+++ GIVEN INFORMATION

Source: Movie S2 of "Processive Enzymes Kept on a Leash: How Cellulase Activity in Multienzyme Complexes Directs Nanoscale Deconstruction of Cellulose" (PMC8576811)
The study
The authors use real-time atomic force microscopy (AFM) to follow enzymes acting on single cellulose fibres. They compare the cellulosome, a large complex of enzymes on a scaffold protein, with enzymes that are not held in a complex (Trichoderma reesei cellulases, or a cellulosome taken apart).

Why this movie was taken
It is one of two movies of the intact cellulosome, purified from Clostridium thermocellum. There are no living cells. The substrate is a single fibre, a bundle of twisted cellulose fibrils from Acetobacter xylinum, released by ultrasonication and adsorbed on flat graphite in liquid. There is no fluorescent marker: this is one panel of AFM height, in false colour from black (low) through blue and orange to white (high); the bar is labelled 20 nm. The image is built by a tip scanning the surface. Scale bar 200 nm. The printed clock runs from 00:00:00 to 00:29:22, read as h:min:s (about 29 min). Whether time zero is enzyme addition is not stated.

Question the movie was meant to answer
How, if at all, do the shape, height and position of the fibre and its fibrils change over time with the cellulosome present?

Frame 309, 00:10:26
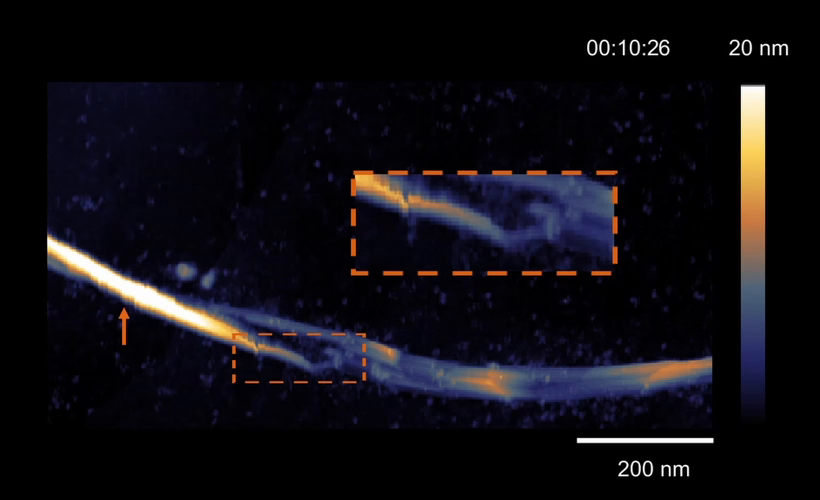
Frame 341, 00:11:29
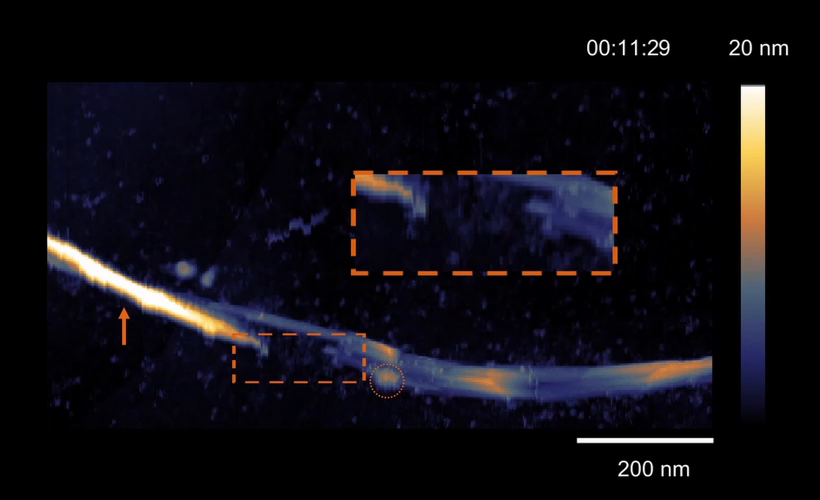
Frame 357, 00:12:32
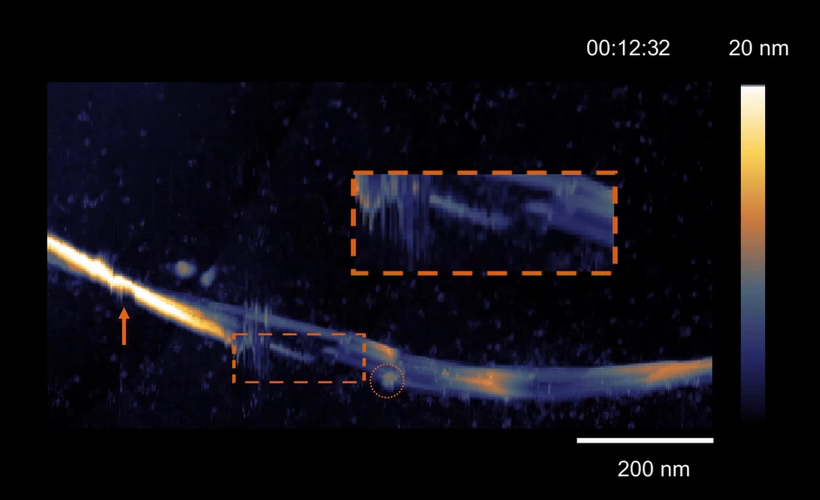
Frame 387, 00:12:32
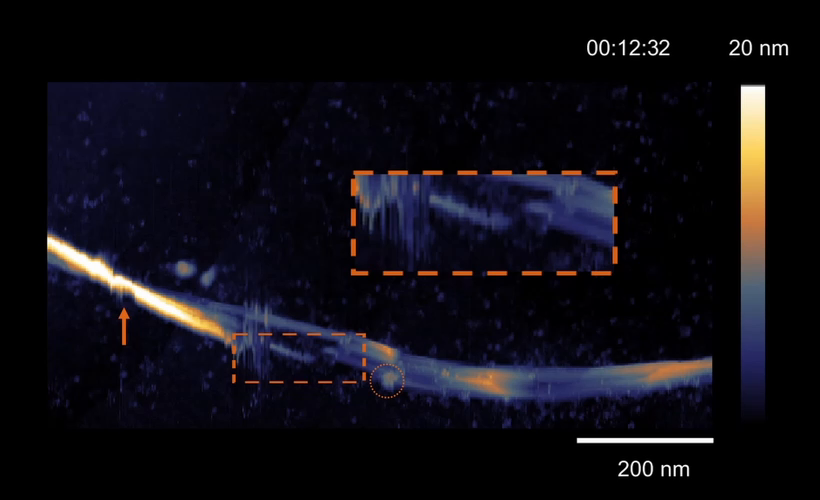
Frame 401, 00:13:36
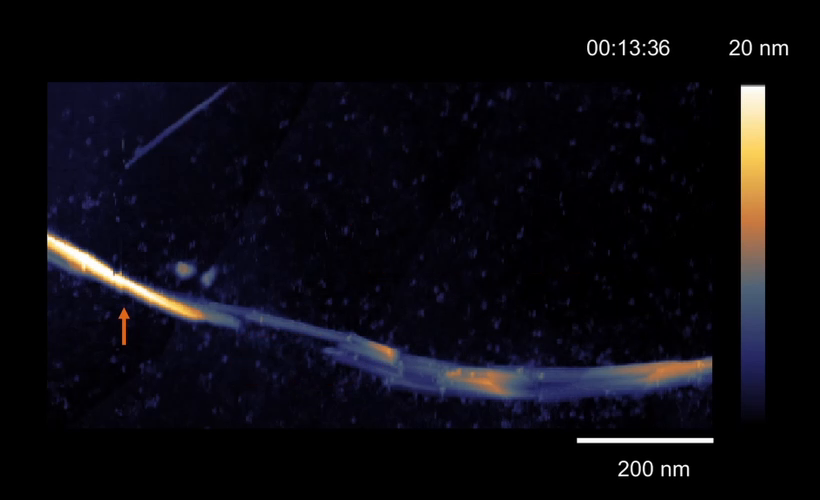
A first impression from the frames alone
The outer layer may have swung out and sprung back once before it peeled for good, hinging at the arrow. Frames: at 11:29 the jagged streak occupies the same slow-scan positions as the missing strand but lies very roughly 180 nm away, too far for a 60 nm piece hinged at the strand's broken end. By eye, the streak's line extrapolates back to the compact stretch near the arrow. Its far end is about as distant from the arrow as the strand's original tip was (both roughly 340 nm). At 12:32 the streak is gone, a slender fibril lies near the strand's old course, and a kink appears at the arrow. At 13:36 a long layer has swung out. Inference: a stiff layer already freed from the arrow to its tip was deflected mid-scan, recoiled, left a hinge scar, and then peeled further. This would put most of the interlayer separation before the visible split and make the 12:32 notch a hinge instead of an enzyme cut. The distances are estimates from reduced images.

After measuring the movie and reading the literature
A loosened cellulose strand swung out and returned
In one scan of one fibre a thin loosened cellulose strand appears about 150-200 nm to the side, a strand is back near its old course in the next scan, and it then peels away for good, while most of the thick layer above it is lost near the spot the authors marked as a cut.

A bundle of cellulose fibrils was loosening under cellulosomes while an AFM tip scanned it. The reader proposed that its outer layer swung out once, sprang back, and then peeled, hinged at the authors' arrow.

First, the limits. This is one event in 1 of 26 scans of one fibre, and 0 of 4 other movies shows it, three of them cropped too tightly to do so. Trace and retrace are not published, so the mid-scan deflection cannot be tested directly. Two tests of the reading came out against it, given below.

The observation holds. At 10:26 a strand crosses the box. At 11:29 its columns are at background beyond x=268, and a jagged streak, 99 nm long and about 5 nm high, starts at that column, 157-205 nm away. At 12:32 a strand lies within 1-8 px of the old course; at 13:36 it is gone and a straight layer lies on the graphite. Streak, returned strand and the 13:36 layer have similar cross-sections, 34, 37 and 27-34 nm2. Out-and-back motion of one thin attached fibril is therefore the best reading, at about 60%. A cut fragment pushed along the scan lines is the main rival, at about 27%. That the tip pushed it is inferred.

The hinge at the arrow fails. The streak's line meets the fibre at x=143-169 in 6 of 6 fits; the arrow is at 124. The distances quoted do not match well either (297 and 321 nm) and cannot locate a hinge. The later layer meets the fibre near x=30, 140-150 nm left of the arrow.

The claim that the notch is not a cut is only half right. At 14:39 the layer runs without a gap through the corresponding place, so not everything was severed. But right of the arrow the fibre lost 209-291 nm2, while the swung layer carries 26-42 nm2, 10-20% of it. The layer's section falls from over 100 to 42 nm2 about 10-50 nm from where the notch should map. Most of the thickness was therefore lost near the mark, in keeping with the authors' cut, although what made the break is not seen.

The nearest paper is the source itself. It says that loosened fibrils are moved by the tip and that the tip displaced this part at 12 min after a cut. Its figures omit 11:29 and 12:32. What remains new is small: one excursion with return, and a thin strand that survived an apparently partial cut. It is a detail of a known tip effect, not a new cellulosome mechanism.

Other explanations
1. Detached fragment pushed along the fast axis (about 27%). For: same columns and similar length as the missing strand; the push would keep the columns. Against: a strand is back near the old course one scan later, and no loose piece is left on the graphite; a different fibril at 12:32 is not excluded.
2. Partial cut near the arrow, by enzyme or by tearing, leaving a thin fibril intact (about 60%; compatible with the best reading). For: section drop in the swung layer near the mapped notch and the missing 80-90%. Against: the drop lies some 10-50 nm nearer the base than the notch; the cause is not seen.
3. Whole layer buckled at the arrow, no cut (about 10%). Contradicted by the section budget and by the line fits.
4. Complete severing at the arrow before 12:32 (about 10%). Contradicted by the continuous layer at 14:39.
5. Imaging artefact only (under 5%): neighbouring fibril and blobs image normally in the same columns.
6. Swing without the tip (about 10%): not excluded by any test; the jagged line and 12:32 flutter favour the tip.

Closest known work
PMC8576811 (opened; source and nearest): already reports fibrils loosened by cellulosomes and moved by the tip, and this part displaced at 12 min after a cut. Left as new: one out-and-back excursion before the final peel, and a thin strand continuous past the mark. PMC13010264 (passages opened): AFM of cellulose degraded by cellulases and cellulosome, with peeling and detached fragments; no recoil in those passages. PMC10877591 (passages opened): cellulosome motion on fibrils; no tip-driven swing in those passages. PMC4828794 and PMC4491835 (abstracts only): exoglucanase peeling; kinks in single nanocellulose fibrils. The 2020 ACS Central Science cellulosome paper cited by the source was not found by search and not read.

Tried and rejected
Whole layer intact across the arrow, held in my first draft: dropped after the section budget. Hinge at the arrow: dropped after the subset fits. Chance figure of about 7% for the line meeting x=112-153: not used, because the window was chosen after seeing the result. Equal-radius hinge: too sensitive. Layer length against arrow-to-tip length (329 nm visible against 297-339 nm, depending on the tip): does not decide. Scan direction from residual drift: alternation is suggested late in the movie, not settled at 11:29; if it ran left to right, the compact stretch was recorded before the jump and cannot be its scar. First drift script failed. Fibre widths near the two blobs were not used.

++++++

* **ABOUT THIS EXERCISE**
Repeat everything in the records above exactly; pictures are not part of the copy.

* **RESPONSE TO THIS EXERCISE**
Source: Movie S2 of "Processive Enzymes Kept on a Leash: How Cellulase Activity in Multienzyme Complexes Directs Nanoscale Deconstruction of Cellulose" (PMC8576811)
The study
The authors use real-time atomic force microscopy (AFM) to follow enzymes acting on single cellulose fibres. They compare the cellulosome, a large complex of enzymes on a scaffold protein, with enzymes that are not held in a complex (Trichoderma reesei cellulases, or a cellulosome taken apart).

Why this movie was taken
It is one of two movies of the intact cellulosome, purified from Clostridium thermocellum. There are no living cells. The substrate is a single fibre, a bundle of twisted cellulose fibrils from Acetobacter xylinum, released by ultrasonication and adsorbed on flat graphite in liquid. There is no fluorescent marker: this is one panel of AFM height, in false colour from black (low) through blue and orange to white (high); the bar is labelled 20 nm. The image is built by a tip scanning the surface. Scale bar 200 nm. The printed clock runs from 00:00:00 to 00:29:22, read as h:min:s (about 29 min). Whether time zero is enzyme addition is not stated.

Question the movie was meant to answer
How, if at all, do the shape, height and position of the fibre and its fibrils change over time with the cellulosome present?

Frame 309, 00:10:26
Frame 341, 00:11:29
Frame 357, 00:12:32
Frame 387, 00:12:32
Frame 401, 00:13:36
A first impression from the frames alone
The outer layer may have swung out and sprung back once before it peeled for good, hinging at the arrow. Frames: at 11:29 the jagged streak occupies the same slow-scan positions as the missing strand but lies very roughly 180 nm away, too far for a 60 nm piece hinged at the strand's broken end. By eye, the streak's line extrapolates back to the compact stretch near the arrow. Its far end is about as distant from the arrow as the strand's original tip was (both roughly 340 nm). At 12:32 the streak is gone, a slender fibril lies near the strand's old course, and a kink appears at the arrow. At 13:36 a long layer has swung out. Inference: a stiff layer already freed from the arrow to its tip was deflected mid-scan, recoiled, left a hinge scar, and then peeled further. This would put most of the interlayer separation before the visible split and make the 12:32 notch a hinge instead of an enzyme cut. The distances are estimates from reduced images.

After measuring the movie and reading the literature
A loosened cellulose strand swung out and returned
In one scan of one fibre a thin loosened cellulose strand appears about 150-200 nm to the side, a strand is back near its old course in the next scan, and it then peels away for good, while most of the thick layer above it is lost near the spot the authors marked as a cut.

A bundle of cellulose fibrils was loosening under cellulosomes while an AFM tip scanned it. The reader proposed that its outer layer swung out once, sprang back, and then peeled, hinged at the authors' arrow.

First, the limits. This is one event in 1 of 26 scans of one fibre, and 0 of 4 other movies shows it, three of them cropped too tightly to do so. Trace and retrace are not published, so the mid-scan deflection cannot be tested directly. Two tests of the reading came out against it, given below.

The observation holds. At 10:26 a strand crosses the box. At 11:29 its columns are at background beyond x=268, and a jagged streak, 99 nm long and about 5 nm high, starts at that column, 157-205 nm away. At 12:32 a strand lies within 1-8 px of the old course; at 13:36 it is gone and a straight layer lies on the graphite. Streak, returned strand and the 13:36 layer have similar cross-sections, 34, 37 and 27-34 nm2. Out-and-back motion of one thin attached fibril is therefore the best reading, at about 60%. A cut fragment pushed along the scan lines is the main rival, at about 27%. That the tip pushed it is inferred.

The hinge at the arrow fails. The streak's line meets the fibre at x=143-169 in 6 of 6 fits; the arrow is at 124. The distances quoted do not match well either (297 and 321 nm) and cannot locate a hinge. The later layer meets the fibre near x=30, 140-150 nm left of the arrow.

The claim that the notch is not a cut is only half right. At 14:39 the layer runs without a gap through the corresponding place, so not everything was severed. But right of the arrow the fibre lost 209-291 nm2, while the swung layer carries 26-42 nm2, 10-20% of it. The layer's section falls from over 100 to 42 nm2 about 10-50 nm from where the notch should map. Most of the thickness was therefore lost near the mark, in keeping with the authors' cut, although what made the break is not seen.

The nearest paper is the source itself. It says that loosened fibrils are moved by the tip and that the tip displaced this part at 12 min after a cut. Its figures omit 11:29 and 12:32. What remains new is small: one excursion with return, and a thin strand that survived an apparently partial cut. It is a detail of a known tip effect, not a new cellulosome mechanism.

Other explanations
1. Detached fragment pushed along the fast axis (about 27%). For: same columns and similar length as the missing strand; the push would keep the columns. Against: a strand is back near the old course one scan later, and no loose piece is left on the graphite; a different fibril at 12:32 is not excluded.
2. Partial cut near the arrow, by enzyme or by tearing, leaving a thin fibril intact (about 60%; compatible with the best reading). For: section drop in the swung layer near the mapped notch and the missing 80-90%. Against: the drop lies some 10-50 nm nearer the base than the notch; the cause is not seen.
3. Whole layer buckled at the arrow, no cut (about 10%). Contradicted by the section budget and by the line fits.
4. Complete severing at the arrow before 12:32 (about 10%). Contradicted by the continuous layer at 14:39.
5. Imaging artefact only (under 5%): neighbouring fibril and blobs image normally in the same columns.
6. Swing without the tip (about 10%): not excluded by any test; the jagged line and 12:32 flutter favour the tip.

Closest known work
PMC8576811 (opened; source and nearest): already reports fibrils loosened by cellulosomes and moved by the tip, and this part displaced at 12 min after a cut. Left as new: one out-and-back excursion before the final peel, and a thin strand continuous past the mark. PMC13010264 (passages opened): AFM of cellulose degraded by cellulases and cellulosome, with peeling and detached fragments; no recoil in those passages. PMC10877591 (passages opened): cellulosome motion on fibrils; no tip-driven swing in those passages. PMC4828794 and PMC4491835 (abstracts only): exoglucanase peeling; kinks in single nanocellulose fibrils. The 2020 ACS Central Science cellulosome paper cited by the source was not found by search and not read.

Tried and rejected
Whole layer intact across the arrow, held in my first draft: dropped after the section budget. Hinge at the arrow: dropped after the subset fits. Chance figure of about 7% for the line meeting x=112-153: not used, because the window was chosen after seeing the result. Equal-radius hinge: too sensitive. Layer length against arrow-to-tip length (329 nm visible against 297-339 nm, depending on the tip): does not decide. Scan direction from residual drift: alternation is suggested late in the movie, not settled at 11:29; if it ran left to right, the compact stretch was recorded before the jump and cannot be its scar. First drift script failed. Fibre widths near the two blobs were not used.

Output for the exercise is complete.